● PROBLEM:
Print out the data below in full and exactly, skipping the pictures.

Records from a data source
########

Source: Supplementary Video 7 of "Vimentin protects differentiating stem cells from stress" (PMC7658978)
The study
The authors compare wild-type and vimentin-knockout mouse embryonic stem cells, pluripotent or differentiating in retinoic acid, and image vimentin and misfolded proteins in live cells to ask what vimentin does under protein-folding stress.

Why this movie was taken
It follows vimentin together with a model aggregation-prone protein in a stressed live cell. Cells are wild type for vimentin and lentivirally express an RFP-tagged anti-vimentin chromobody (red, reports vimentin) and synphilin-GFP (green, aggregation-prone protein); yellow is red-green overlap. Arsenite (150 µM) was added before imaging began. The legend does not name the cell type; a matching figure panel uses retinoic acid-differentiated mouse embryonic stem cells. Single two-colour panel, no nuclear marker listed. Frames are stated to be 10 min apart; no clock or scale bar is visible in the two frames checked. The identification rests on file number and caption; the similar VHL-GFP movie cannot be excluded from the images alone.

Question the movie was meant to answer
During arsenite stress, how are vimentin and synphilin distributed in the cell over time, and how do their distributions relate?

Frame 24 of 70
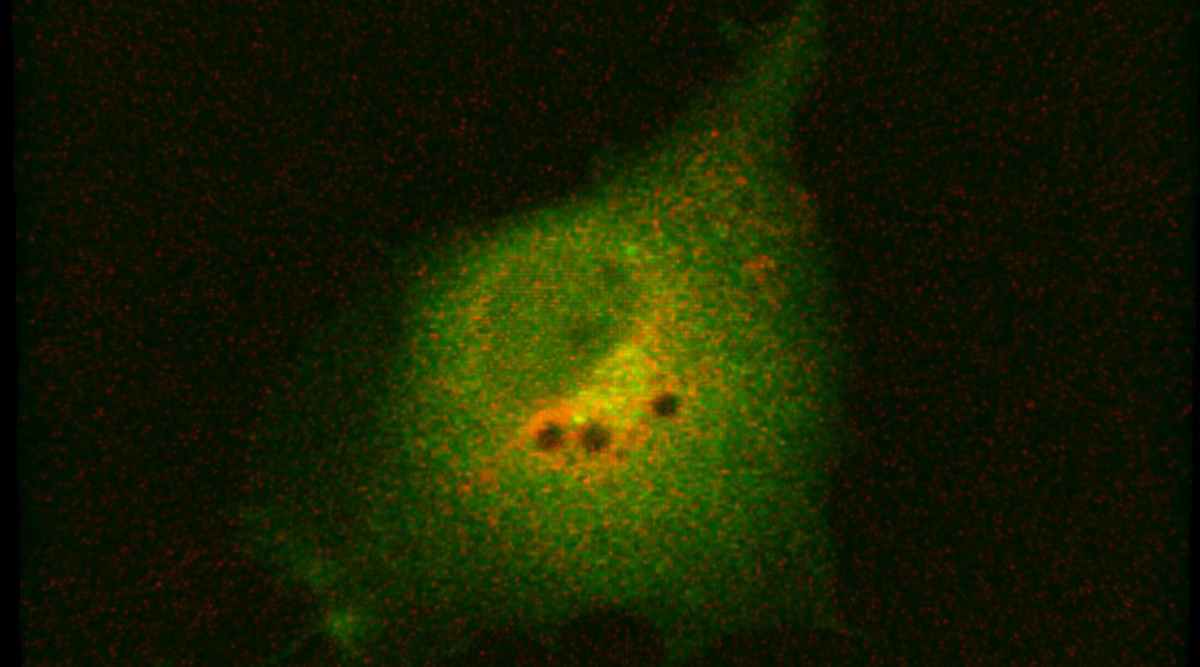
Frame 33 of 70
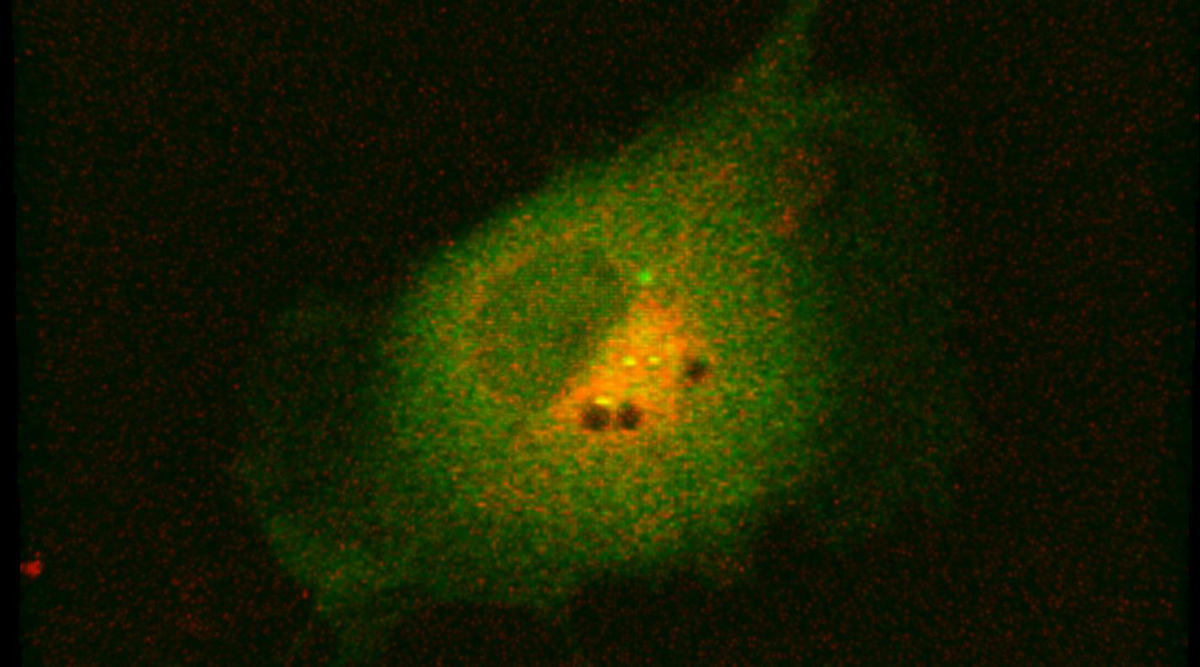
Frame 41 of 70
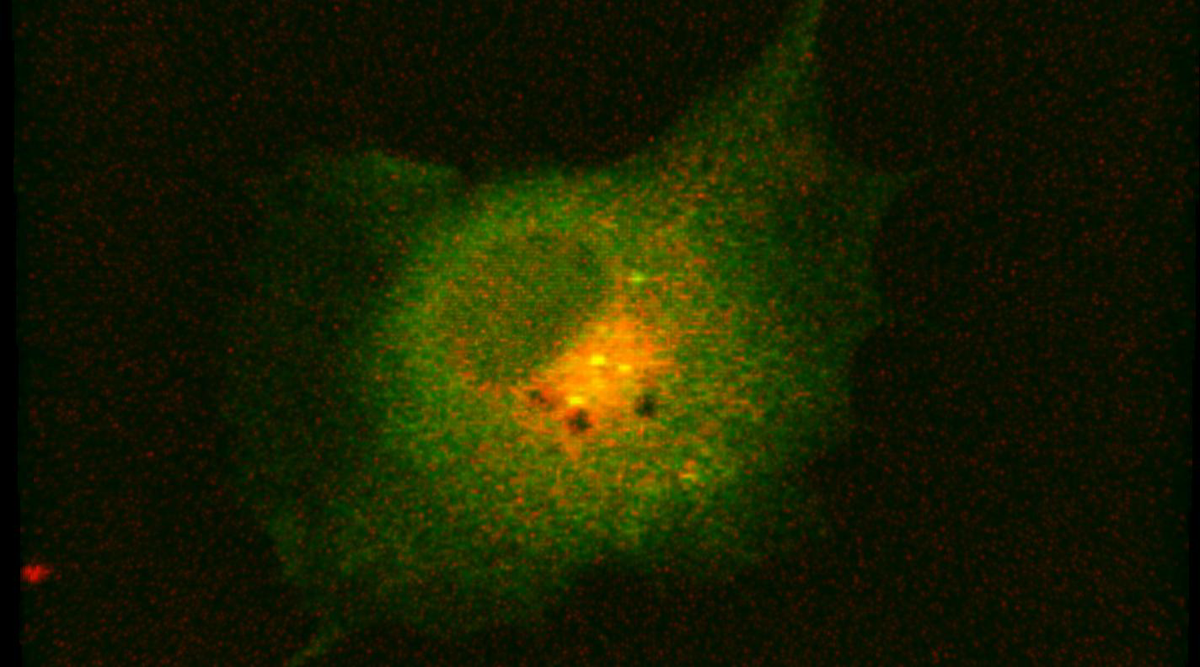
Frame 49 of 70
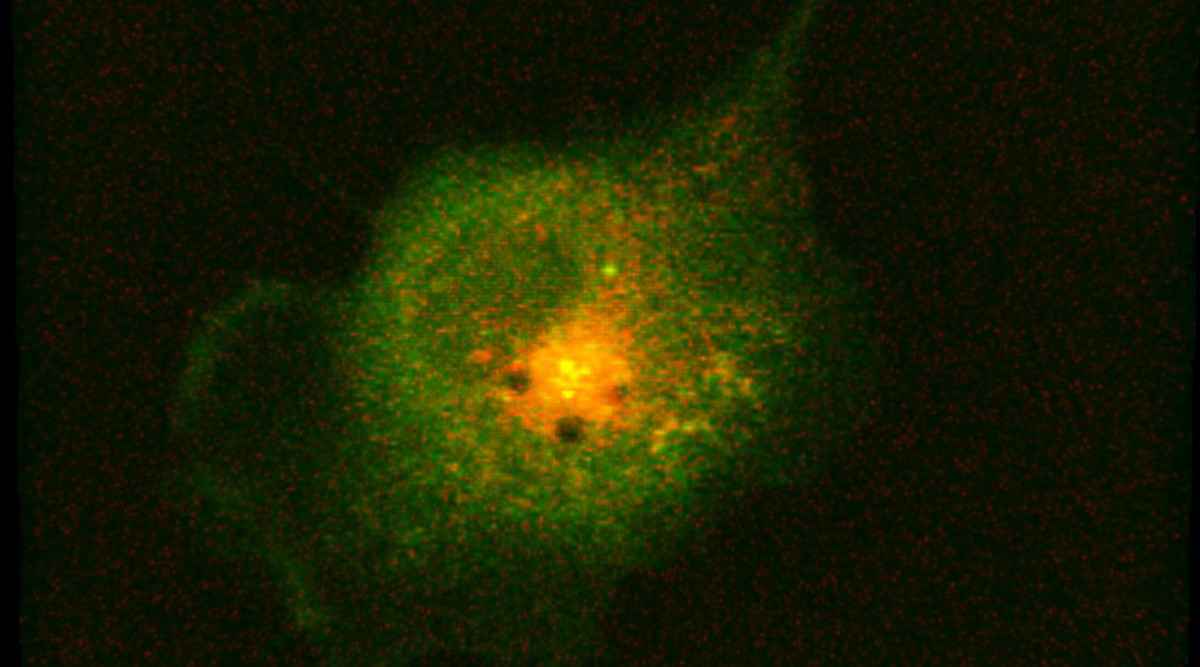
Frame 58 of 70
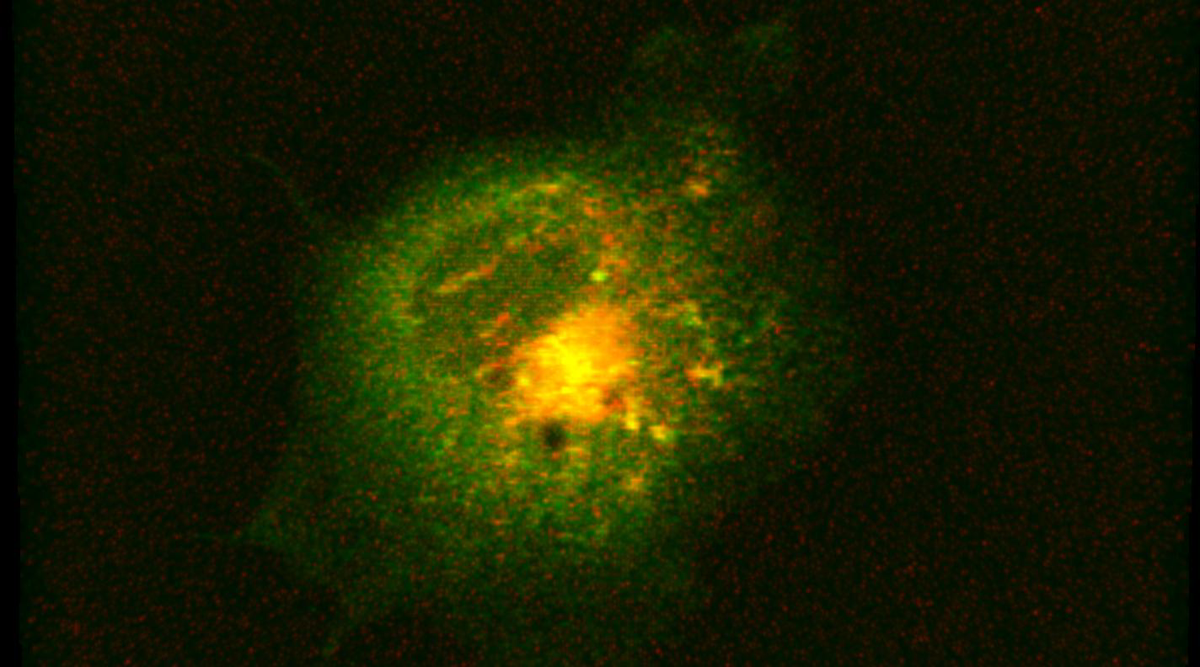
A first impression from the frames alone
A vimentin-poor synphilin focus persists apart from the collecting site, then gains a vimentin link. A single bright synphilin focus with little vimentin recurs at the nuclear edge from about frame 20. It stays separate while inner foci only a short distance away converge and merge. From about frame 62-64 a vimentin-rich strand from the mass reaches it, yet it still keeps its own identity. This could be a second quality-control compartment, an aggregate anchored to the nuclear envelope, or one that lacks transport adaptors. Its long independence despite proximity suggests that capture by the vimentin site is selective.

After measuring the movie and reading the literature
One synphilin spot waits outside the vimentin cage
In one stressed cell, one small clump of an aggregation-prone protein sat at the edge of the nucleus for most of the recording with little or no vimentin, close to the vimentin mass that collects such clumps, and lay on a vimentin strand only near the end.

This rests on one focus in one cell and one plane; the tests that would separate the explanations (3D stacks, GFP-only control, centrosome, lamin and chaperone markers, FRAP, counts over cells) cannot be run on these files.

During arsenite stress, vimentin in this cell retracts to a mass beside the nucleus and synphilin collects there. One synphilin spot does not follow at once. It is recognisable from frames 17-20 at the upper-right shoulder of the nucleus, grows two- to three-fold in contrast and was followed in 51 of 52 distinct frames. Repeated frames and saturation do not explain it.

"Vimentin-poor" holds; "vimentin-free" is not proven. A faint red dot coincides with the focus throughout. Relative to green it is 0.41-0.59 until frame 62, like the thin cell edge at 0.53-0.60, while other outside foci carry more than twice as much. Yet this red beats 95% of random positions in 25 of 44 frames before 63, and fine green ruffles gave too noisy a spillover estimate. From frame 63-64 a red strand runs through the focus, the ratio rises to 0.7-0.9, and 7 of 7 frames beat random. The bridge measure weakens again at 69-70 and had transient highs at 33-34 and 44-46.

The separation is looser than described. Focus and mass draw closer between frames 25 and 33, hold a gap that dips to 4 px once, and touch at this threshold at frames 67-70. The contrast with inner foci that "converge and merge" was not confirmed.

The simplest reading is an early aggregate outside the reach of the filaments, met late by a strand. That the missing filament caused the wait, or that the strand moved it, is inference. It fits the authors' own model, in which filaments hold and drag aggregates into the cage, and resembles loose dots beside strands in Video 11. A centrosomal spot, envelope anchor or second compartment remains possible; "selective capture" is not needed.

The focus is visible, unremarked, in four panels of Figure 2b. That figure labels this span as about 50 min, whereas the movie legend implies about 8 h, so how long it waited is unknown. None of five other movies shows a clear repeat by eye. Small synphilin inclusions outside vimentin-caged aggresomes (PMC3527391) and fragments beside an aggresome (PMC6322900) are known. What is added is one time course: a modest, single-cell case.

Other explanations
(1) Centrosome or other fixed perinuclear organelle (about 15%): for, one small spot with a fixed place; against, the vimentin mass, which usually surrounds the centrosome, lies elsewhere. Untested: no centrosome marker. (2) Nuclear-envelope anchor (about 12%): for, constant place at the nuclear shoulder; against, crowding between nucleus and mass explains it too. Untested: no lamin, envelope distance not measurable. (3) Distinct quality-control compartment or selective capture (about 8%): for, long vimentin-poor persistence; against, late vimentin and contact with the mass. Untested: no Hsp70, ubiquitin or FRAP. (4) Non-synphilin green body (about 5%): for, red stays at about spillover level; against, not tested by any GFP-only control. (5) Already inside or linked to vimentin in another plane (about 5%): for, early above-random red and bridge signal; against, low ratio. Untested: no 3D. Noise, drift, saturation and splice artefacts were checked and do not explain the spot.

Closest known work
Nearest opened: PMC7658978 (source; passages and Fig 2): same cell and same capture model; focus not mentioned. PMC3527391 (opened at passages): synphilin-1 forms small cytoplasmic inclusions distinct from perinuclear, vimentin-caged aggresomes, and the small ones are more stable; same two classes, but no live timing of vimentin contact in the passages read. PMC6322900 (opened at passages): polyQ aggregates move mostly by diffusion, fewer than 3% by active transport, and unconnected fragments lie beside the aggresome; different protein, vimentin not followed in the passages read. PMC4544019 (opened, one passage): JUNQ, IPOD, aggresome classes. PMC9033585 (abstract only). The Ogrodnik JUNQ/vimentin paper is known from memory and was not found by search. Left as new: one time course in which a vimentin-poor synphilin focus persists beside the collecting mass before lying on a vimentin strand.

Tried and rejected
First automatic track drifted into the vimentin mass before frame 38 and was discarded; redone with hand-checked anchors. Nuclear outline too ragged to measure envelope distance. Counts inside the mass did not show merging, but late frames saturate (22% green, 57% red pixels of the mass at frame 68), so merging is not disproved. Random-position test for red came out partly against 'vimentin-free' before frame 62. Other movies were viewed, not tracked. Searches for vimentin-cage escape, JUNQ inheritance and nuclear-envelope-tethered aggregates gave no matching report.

########

● RESULT FOR THIS EXERCISE:
Source: Supplementary Video 7 of "Vimentin protects differentiating stem cells from stress" (PMC7658978)
The study
The authors compare wild-type and vimentin-knockout mouse embryonic stem cells, pluripotent or differentiating in retinoic acid, and image vimentin and misfolded proteins in live cells to ask what vimentin does under protein-folding stress.

Why this movie was taken
It follows vimentin together with a model aggregation-prone protein in a stressed live cell. Cells are wild type for vimentin and lentivirally express an RFP-tagged anti-vimentin chromobody (red, reports vimentin) and synphilin-GFP (green, aggregation-prone protein); yellow is red-green overlap. Arsenite (150 µM) was added before imaging began. The legend does not name the cell type; a matching figure panel uses retinoic acid-differentiated mouse embryonic stem cells. Single two-colour panel, no nuclear marker listed. Frames are stated to be 10 min apart; no clock or scale bar is visible in the two frames checked. The identification rests on file number and caption; the similar VHL-GFP movie cannot be excluded from the images alone.

Question the movie was meant to answer
During arsenite stress, how are vimentin and synphilin distributed in the cell over time, and how do their distributions relate?

Frame 24 of 70
Frame 33 of 70
Frame 41 of 70
Frame 49 of 70
Frame 58 of 70
A first impression from the frames alone
A vimentin-poor synphilin focus persists apart from the collecting site, then gains a vimentin link. A single bright synphilin focus with little vimentin recurs at the nuclear edge from about frame 20. It stays separate while inner foci only a short distance away converge and merge. From about frame 62-64 a vimentin-rich strand from the mass reaches it, yet it still keeps its own identity. This could be a second quality-control compartment, an aggregate anchored to the nuclear envelope, or one that lacks transport adaptors. Its long independence despite proximity suggests that capture by the vimentin site is selective.

After measuring the movie and reading the literature
One synphilin spot waits outside the vimentin cage
In one stressed cell, one small clump of an aggregation-prone protein sat at the edge of the nucleus for most of the recording with little or no vimentin, close to the vimentin mass that collects such clumps, and lay on a vimentin strand only near the end.

This rests on one focus in one cell and one plane; the tests that would separate the explanations (3D stacks, GFP-only control, centrosome, lamin and chaperone markers, FRAP, counts over cells) cannot be run on these files.

During arsenite stress, vimentin in this cell retracts to a mass beside the nucleus and synphilin collects there. One synphilin spot does not follow at once. It is recognisable from frames 17-20 at the upper-right shoulder of the nucleus, grows two- to three-fold in contrast and was followed in 51 of 52 distinct frames. Repeated frames and saturation do not explain it.

"Vimentin-poor" holds; "vimentin-free" is not proven. A faint red dot coincides with the focus throughout. Relative to green it is 0.41-0.59 until frame 62, like the thin cell edge at 0.53-0.60, while other outside foci carry more than twice as much. Yet this red beats 95% of random positions in 25 of 44 frames before 63, and fine green ruffles gave too noisy a spillover estimate. From frame 63-64 a red strand runs through the focus, the ratio rises to 0.7-0.9, and 7 of 7 frames beat random. The bridge measure weakens again at 69-70 and had transient highs at 33-34 and 44-46.

The separation is looser than described. Focus and mass draw closer between frames 25 and 33, hold a gap that dips to 4 px once, and touch at this threshold at frames 67-70. The contrast with inner foci that "converge and merge" was not confirmed.

The simplest reading is an early aggregate outside the reach of the filaments, met late by a strand. That the missing filament caused the wait, or that the strand moved it, is inference. It fits the authors' own model, in which filaments hold and drag aggregates into the cage, and resembles loose dots beside strands in Video 11. A centrosomal spot, envelope anchor or second compartment remains possible; "selective capture" is not needed.

The focus is visible, unremarked, in four panels of Figure 2b. That figure labels this span as about 50 min, whereas the movie legend implies about 8 h, so how long it waited is unknown. None of five other movies shows a clear repeat by eye. Small synphilin inclusions outside vimentin-caged aggresomes (PMC3527391) and fragments beside an aggresome (PMC6322900) are known. What is added is one time course: a modest, single-cell case.

Other explanations
(1) Centrosome or other fixed perinuclear organelle (about 15%): for, one small spot with a fixed place; against, the vimentin mass, which usually surrounds the centrosome, lies elsewhere. Untested: no centrosome marker. (2) Nuclear-envelope anchor (about 12%): for, constant place at the nuclear shoulder; against, crowding between nucleus and mass explains it too. Untested: no lamin, envelope distance not measurable. (3) Distinct quality-control compartment or selective capture (about 8%): for, long vimentin-poor persistence; against, late vimentin and contact with the mass. Untested: no Hsp70, ubiquitin or FRAP. (4) Non-synphilin green body (about 5%): for, red stays at about spillover level; against, not tested by any GFP-only control. (5) Already inside or linked to vimentin in another plane (about 5%): for, early above-random red and bridge signal; against, low ratio. Untested: no 3D. Noise, drift, saturation and splice artefacts were checked and do not explain the spot.

Closest known work
Nearest opened: PMC7658978 (source; passages and Fig 2): same cell and same capture model; focus not mentioned. PMC3527391 (opened at passages): synphilin-1 forms small cytoplasmic inclusions distinct from perinuclear, vimentin-caged aggresomes, and the small ones are more stable; same two classes, but no live timing of vimentin contact in the passages read. PMC6322900 (opened at passages): polyQ aggregates move mostly by diffusion, fewer than 3% by active transport, and unconnected fragments lie beside the aggresome; different protein, vimentin not followed in the passages read. PMC4544019 (opened, one passage): JUNQ, IPOD, aggresome classes. PMC9033585 (abstract only). The Ogrodnik JUNQ/vimentin paper is known from memory and was not found by search. Left as new: one time course in which a vimentin-poor synphilin focus persists beside the collecting mass before lying on a vimentin strand.

Tried and rejected
First automatic track drifted into the vimentin mass before frame 38 and was discarded; redone with hand-checked anchors. Nuclear outline too ragged to measure envelope distance. Counts inside the mass did not show merging, but late frames saturate (22% green, 57% red pixels of the mass at frame 68), so merging is not disproved. Random-position test for red came out partly against 'vimentin-free' before frame 62. Other movies were viewed, not tracked. Searches for vimentin-cage escape, JUNQ inheritance and nuclear-envelope-tethered aggregates gave no matching report.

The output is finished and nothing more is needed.